Siamo una band di quattro persone. Quattro amici, prima ancora che musicisti. Ma, soprattutto, quattro fratelli. Abbiamo avuto la fortuna di condividere la vita con un fratello vero, e ci siamo resi conto che spesso diamo per scontato l’amore che ci lega. A volte non troviamo le parole per dirlo, per far capire quanto siano stati importanti per noi.
Pensiamo che il loro affetto sia un dato di fatto — e forse lo è — ma ogni tanto è giusto rompere il silenzio e dirlo ad alta voce. Fratello dove sei nasce proprio da lì: dal bisogno di ringraziare, anche senza troppi giri di parole.
La vicinanza, nel disco, è presentata come forma di resistenza. In che modo questa idea si collega alla vostra visione del presente?
Come dicevamo prima, il mondo ha un bisogno disperato di umanità. Il presente è un periodo buio, in cui sembra mancare proprio ciò che dovrebbe unirci: accettazione, integrazione, ascolto, curiosità, condivisione.

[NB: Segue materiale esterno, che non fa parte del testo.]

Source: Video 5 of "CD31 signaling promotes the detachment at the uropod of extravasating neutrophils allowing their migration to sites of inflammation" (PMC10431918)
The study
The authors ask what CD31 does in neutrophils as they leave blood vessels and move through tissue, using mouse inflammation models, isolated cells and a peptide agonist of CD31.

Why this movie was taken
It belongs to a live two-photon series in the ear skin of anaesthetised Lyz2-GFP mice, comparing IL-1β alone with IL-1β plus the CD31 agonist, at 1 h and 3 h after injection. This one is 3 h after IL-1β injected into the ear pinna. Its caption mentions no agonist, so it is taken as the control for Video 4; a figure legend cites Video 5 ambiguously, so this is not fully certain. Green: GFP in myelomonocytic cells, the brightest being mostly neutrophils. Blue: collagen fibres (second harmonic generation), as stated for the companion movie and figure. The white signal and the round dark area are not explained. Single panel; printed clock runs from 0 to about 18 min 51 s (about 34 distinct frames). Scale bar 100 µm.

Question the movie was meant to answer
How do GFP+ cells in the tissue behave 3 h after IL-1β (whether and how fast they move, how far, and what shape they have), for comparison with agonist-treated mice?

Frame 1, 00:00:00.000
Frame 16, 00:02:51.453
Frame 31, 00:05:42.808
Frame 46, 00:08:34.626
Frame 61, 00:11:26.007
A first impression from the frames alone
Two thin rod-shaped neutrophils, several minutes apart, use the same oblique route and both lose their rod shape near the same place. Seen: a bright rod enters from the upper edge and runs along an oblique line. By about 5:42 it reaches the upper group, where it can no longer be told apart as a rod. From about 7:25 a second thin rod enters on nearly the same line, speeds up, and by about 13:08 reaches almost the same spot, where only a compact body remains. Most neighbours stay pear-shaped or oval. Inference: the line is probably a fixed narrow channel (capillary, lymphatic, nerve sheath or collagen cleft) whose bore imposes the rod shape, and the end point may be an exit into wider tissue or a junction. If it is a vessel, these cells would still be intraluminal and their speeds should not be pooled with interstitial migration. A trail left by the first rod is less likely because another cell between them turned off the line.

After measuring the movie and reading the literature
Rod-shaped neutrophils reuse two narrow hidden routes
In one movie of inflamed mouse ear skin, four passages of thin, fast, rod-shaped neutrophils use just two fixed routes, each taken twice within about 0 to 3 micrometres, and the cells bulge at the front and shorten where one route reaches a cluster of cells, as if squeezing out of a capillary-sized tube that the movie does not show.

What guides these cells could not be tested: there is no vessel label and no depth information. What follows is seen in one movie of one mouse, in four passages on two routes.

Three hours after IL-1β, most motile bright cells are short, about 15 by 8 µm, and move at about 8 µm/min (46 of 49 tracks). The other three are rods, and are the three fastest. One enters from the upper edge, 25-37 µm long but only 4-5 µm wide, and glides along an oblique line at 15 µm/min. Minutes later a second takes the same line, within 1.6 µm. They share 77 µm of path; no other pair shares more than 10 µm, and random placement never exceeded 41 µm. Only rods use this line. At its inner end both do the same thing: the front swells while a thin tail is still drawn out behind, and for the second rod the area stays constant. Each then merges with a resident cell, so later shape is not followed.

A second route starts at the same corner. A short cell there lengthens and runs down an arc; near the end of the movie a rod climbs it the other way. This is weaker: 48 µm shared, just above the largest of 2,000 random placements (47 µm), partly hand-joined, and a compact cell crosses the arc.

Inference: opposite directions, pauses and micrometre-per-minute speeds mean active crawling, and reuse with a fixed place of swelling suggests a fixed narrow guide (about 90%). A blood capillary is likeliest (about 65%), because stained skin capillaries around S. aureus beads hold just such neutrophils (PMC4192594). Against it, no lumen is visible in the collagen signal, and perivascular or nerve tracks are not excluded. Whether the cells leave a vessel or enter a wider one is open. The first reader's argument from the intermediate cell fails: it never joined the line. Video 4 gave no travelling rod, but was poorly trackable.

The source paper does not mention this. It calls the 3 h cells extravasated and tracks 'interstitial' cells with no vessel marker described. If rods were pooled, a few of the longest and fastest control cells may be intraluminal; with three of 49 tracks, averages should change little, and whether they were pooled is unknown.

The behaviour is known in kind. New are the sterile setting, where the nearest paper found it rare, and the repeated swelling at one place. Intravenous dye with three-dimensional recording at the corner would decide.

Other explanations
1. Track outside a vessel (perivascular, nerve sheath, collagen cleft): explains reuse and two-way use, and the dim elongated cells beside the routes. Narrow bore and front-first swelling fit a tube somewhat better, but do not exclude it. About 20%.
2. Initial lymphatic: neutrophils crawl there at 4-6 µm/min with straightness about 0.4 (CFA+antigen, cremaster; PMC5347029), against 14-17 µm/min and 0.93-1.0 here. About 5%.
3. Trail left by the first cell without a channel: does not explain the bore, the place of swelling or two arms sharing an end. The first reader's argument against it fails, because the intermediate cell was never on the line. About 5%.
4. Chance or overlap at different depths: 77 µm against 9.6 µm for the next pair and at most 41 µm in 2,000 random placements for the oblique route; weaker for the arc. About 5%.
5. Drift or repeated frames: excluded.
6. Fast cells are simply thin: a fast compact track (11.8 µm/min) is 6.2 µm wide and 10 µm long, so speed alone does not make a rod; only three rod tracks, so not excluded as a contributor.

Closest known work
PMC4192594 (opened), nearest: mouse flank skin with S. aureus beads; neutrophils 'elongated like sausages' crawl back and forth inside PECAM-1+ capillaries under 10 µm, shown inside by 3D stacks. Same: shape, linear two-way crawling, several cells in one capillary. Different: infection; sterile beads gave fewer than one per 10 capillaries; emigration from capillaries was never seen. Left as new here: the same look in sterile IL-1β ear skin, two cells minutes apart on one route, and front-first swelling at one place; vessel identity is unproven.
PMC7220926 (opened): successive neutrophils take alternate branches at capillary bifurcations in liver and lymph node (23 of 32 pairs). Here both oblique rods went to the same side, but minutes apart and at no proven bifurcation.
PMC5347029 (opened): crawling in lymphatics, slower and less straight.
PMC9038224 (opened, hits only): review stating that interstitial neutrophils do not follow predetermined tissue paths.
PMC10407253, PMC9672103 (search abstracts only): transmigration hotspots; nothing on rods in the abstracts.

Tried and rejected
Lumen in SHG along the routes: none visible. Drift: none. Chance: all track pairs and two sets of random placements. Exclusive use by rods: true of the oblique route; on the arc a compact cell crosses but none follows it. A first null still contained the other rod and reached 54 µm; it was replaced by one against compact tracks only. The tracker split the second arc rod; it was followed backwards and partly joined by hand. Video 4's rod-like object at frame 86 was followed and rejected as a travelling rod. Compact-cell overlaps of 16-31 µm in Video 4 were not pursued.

Viviamo invece un’epoca segnata da rifiuto, odio, egoismo e paura della diversità. Con “Stammi vicino” volevamo reagire a tutto questo. Se dovesse diventare un piccolo inno alla resistenza emotiva, alla voglia di restare umani nonostante tutto, allora ben venga. È il nostro modo per dire che non bisogna mai smettere di lottare. Mai.
Vi riconoscete in una tradizione di artisti che hanno usato la musica come strumento di denuncia e di condivisione emotiva?
Riconoscerci, rispecchiarci o fare paragoni con altri artisti ci mette sempre un po’ in difficoltà. Ascoltiamo sempre tantissima musica, sia internazionale che italiana. Sicuramente in questo lavoro è emersa con più forza la nostra parte più cantautorale, che in fondo è sempre stata lì, anche nei dischi precedenti.
Se dovessimo citare un nome che ha accompagnato la nostra routine musicale e che ha ispirato le nostre menti, probabilmente sarebbe Niccolò Fabi. Ammiriamo la sua capacità di raccontare sentimenti profondi con parole semplici. Nei suoi testi ci ritroviamo, ci riconosciamo. Ci ha spesso consolati, quasi fosse un terapeuta silenzioso. Gli vogliamo molto bene, davvero.
E se riuscissimo ad arrivare alle persone anche solo la metà di quanto lui arriva a noi… sarebbe già una vittoria enorme.